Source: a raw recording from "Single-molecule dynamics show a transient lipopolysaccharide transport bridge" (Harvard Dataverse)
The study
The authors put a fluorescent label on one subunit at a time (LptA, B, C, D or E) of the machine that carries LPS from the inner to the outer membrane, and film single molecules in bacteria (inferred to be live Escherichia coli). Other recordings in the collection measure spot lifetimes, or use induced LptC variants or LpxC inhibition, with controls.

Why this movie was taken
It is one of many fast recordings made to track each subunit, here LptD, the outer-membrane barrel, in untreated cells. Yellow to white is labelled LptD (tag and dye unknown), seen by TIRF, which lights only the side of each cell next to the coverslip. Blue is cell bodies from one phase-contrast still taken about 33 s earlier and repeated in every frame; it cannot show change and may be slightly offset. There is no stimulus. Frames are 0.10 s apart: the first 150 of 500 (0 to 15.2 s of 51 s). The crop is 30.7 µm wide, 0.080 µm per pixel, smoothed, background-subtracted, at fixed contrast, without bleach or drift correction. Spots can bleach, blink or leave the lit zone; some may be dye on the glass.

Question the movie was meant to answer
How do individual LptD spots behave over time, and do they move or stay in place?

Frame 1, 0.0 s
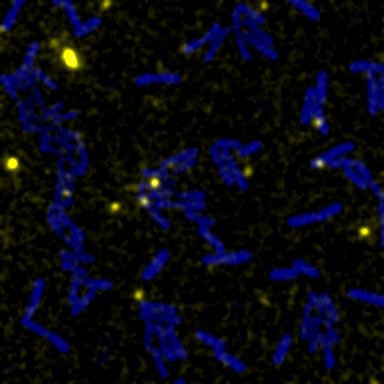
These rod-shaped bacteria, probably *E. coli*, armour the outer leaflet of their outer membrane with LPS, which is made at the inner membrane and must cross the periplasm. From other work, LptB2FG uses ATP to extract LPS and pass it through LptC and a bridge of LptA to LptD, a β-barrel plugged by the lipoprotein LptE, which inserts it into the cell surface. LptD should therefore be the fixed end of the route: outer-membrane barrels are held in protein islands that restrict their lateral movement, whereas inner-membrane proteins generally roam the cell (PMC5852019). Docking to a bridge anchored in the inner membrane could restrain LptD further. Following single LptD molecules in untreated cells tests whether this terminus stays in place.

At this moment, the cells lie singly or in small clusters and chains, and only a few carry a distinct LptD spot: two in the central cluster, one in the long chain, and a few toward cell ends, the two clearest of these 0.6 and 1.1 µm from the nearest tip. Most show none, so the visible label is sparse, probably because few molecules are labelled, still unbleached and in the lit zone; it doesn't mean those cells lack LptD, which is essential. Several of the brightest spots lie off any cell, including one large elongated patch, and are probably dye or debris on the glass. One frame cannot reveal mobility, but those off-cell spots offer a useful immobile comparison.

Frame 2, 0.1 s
══════
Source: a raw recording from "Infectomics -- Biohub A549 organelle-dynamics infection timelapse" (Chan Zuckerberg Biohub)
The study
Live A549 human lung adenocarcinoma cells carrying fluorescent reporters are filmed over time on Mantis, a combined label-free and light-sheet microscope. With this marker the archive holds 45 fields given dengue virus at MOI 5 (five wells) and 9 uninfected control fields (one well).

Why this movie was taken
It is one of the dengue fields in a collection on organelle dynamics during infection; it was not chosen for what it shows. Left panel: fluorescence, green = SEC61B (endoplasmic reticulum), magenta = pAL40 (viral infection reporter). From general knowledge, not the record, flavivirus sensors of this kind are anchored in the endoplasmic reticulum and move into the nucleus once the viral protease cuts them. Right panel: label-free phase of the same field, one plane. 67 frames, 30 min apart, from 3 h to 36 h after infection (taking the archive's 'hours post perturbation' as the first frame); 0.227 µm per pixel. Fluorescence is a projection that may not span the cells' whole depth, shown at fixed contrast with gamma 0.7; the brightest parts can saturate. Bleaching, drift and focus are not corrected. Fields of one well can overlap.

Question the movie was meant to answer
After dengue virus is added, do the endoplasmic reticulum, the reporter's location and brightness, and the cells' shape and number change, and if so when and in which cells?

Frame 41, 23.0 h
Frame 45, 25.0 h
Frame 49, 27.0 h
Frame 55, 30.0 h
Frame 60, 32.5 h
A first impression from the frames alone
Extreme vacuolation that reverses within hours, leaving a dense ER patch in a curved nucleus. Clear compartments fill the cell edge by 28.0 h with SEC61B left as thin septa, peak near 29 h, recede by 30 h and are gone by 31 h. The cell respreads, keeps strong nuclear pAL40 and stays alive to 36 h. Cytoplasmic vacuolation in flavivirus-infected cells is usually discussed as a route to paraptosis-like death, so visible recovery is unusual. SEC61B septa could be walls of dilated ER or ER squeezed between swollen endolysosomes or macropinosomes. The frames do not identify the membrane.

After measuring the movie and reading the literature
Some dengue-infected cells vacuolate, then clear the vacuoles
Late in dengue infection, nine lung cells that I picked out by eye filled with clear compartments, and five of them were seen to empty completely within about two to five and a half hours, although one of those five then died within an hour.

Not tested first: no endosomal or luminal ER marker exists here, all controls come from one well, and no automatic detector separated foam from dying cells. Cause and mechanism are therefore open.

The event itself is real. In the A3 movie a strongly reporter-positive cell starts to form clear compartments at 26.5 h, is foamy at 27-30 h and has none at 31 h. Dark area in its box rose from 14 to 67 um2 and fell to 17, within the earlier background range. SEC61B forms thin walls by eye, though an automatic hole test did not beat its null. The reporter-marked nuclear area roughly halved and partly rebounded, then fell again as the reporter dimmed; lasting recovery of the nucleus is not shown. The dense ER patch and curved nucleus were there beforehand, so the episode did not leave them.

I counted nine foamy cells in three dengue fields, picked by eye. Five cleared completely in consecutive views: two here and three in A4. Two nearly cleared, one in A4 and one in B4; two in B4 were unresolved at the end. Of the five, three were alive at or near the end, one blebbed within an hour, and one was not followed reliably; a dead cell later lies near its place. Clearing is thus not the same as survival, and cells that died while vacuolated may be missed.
══════
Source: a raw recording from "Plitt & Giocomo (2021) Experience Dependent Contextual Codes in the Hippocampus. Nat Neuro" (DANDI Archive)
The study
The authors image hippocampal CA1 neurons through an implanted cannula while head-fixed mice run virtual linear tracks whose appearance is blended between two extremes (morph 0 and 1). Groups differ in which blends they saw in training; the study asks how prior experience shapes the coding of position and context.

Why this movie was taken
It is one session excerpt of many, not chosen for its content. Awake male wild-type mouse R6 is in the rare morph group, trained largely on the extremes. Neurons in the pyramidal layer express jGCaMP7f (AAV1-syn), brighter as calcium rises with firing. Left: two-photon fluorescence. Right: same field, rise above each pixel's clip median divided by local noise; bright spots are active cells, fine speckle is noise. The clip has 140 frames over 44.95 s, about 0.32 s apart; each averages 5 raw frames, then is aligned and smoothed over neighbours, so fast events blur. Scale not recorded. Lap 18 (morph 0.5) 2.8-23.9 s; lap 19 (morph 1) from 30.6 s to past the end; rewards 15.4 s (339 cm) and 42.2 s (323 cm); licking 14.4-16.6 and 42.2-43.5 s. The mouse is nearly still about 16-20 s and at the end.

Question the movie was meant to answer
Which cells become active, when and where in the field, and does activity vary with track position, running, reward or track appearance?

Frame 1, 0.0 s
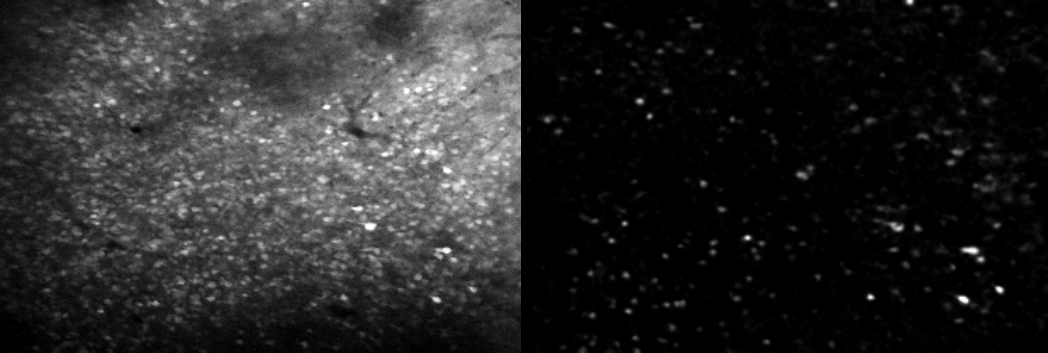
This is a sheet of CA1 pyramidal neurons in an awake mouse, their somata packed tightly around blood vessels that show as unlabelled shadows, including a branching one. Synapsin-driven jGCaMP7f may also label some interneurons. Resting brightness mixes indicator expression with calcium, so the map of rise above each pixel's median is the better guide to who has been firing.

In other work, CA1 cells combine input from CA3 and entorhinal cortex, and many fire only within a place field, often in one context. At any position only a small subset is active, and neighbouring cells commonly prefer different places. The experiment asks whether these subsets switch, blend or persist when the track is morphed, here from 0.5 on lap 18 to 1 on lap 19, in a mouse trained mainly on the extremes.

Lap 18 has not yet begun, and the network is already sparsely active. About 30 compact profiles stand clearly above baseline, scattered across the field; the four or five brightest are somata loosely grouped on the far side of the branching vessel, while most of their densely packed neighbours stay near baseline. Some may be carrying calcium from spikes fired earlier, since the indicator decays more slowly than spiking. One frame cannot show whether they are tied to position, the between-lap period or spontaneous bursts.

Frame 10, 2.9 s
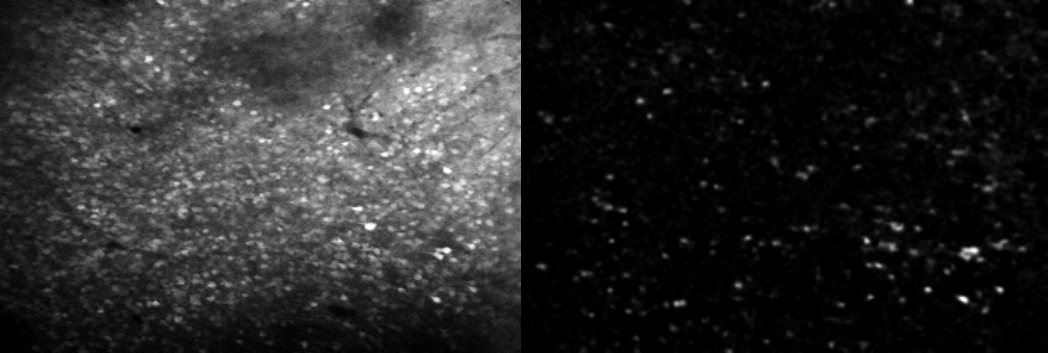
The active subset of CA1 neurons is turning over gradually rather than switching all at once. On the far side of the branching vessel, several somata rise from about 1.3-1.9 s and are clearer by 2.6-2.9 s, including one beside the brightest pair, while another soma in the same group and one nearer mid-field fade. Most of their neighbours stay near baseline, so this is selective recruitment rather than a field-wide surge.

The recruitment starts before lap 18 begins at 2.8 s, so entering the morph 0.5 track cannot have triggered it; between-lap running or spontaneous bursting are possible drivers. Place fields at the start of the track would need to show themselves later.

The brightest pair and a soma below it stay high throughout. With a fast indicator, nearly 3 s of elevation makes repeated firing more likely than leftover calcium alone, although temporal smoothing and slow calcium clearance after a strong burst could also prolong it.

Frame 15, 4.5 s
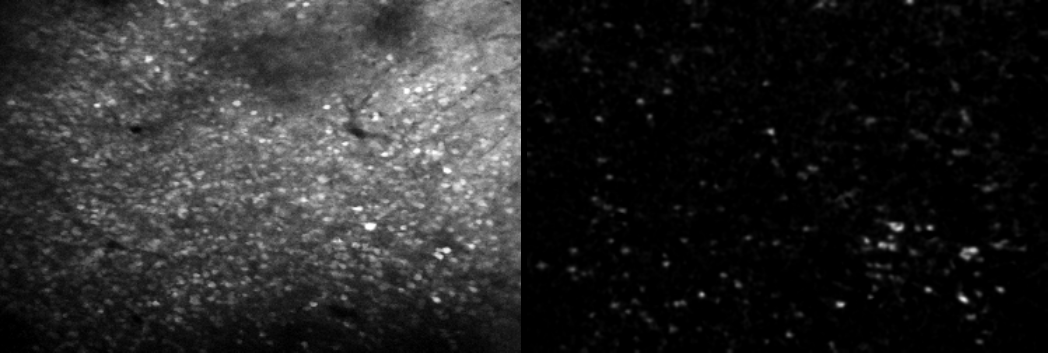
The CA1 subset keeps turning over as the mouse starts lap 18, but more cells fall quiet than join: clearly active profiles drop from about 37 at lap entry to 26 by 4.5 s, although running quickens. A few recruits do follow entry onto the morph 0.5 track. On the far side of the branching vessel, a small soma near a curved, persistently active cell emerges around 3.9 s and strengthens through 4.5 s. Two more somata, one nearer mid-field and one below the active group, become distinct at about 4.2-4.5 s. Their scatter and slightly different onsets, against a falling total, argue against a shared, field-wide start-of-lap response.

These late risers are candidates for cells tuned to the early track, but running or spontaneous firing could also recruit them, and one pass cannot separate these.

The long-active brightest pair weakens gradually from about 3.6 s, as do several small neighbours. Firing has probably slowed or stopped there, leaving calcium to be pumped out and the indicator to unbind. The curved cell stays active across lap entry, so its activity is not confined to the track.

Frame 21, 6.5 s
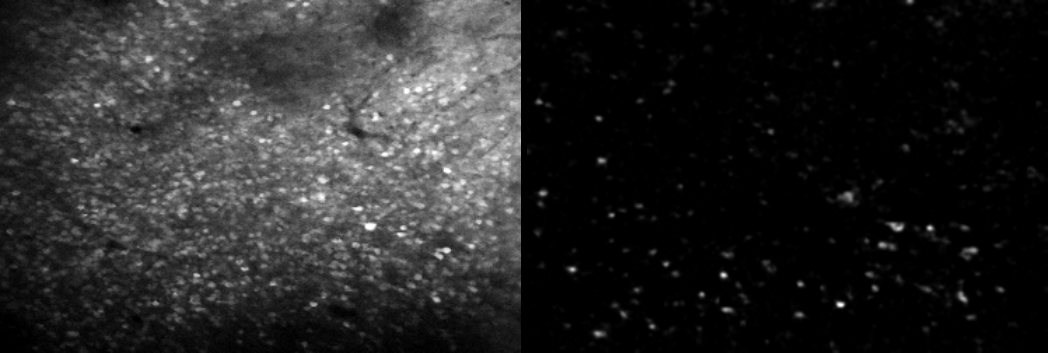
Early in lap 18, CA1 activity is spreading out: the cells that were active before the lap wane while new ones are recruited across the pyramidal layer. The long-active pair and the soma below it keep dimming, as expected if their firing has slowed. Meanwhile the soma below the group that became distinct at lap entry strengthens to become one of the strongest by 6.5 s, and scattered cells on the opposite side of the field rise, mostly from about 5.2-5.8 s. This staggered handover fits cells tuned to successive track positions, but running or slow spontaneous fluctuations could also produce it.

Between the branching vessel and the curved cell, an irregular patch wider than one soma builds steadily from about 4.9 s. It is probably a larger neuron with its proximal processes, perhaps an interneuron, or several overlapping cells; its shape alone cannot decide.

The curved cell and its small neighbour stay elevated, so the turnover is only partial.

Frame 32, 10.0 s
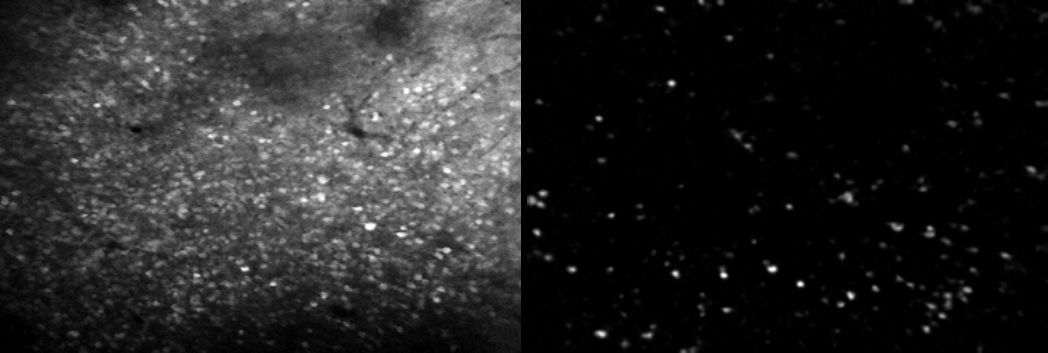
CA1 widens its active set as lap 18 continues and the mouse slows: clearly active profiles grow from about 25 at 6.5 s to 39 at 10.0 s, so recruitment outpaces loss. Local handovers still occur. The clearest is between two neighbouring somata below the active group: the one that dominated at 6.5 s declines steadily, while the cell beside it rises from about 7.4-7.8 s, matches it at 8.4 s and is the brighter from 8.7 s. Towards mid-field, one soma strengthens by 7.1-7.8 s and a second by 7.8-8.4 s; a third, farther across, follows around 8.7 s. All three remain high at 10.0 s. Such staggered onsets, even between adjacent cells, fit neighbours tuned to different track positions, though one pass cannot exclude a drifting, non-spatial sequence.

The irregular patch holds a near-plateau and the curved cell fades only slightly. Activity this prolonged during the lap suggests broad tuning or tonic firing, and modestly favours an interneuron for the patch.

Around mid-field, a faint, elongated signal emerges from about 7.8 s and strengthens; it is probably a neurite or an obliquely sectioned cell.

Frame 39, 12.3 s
══════
The task: Gather from the records above every line containing the string "Source".

Answer for this exercise:
Source: a raw recording from "Single-molecule dynamics show a transient lipopolysaccharide transport bridge" (Harvard Dataverse)
Source: a raw recording from "Infectomics -- Biohub A549 organelle-dynamics infection timelapse" (Chan Zuckerberg Biohub)
Source: a raw recording from "Plitt & Giocomo (2021) Experience Dependent Contextual Codes in the Hippocampus. Nat Neuro" (DANDI Archive)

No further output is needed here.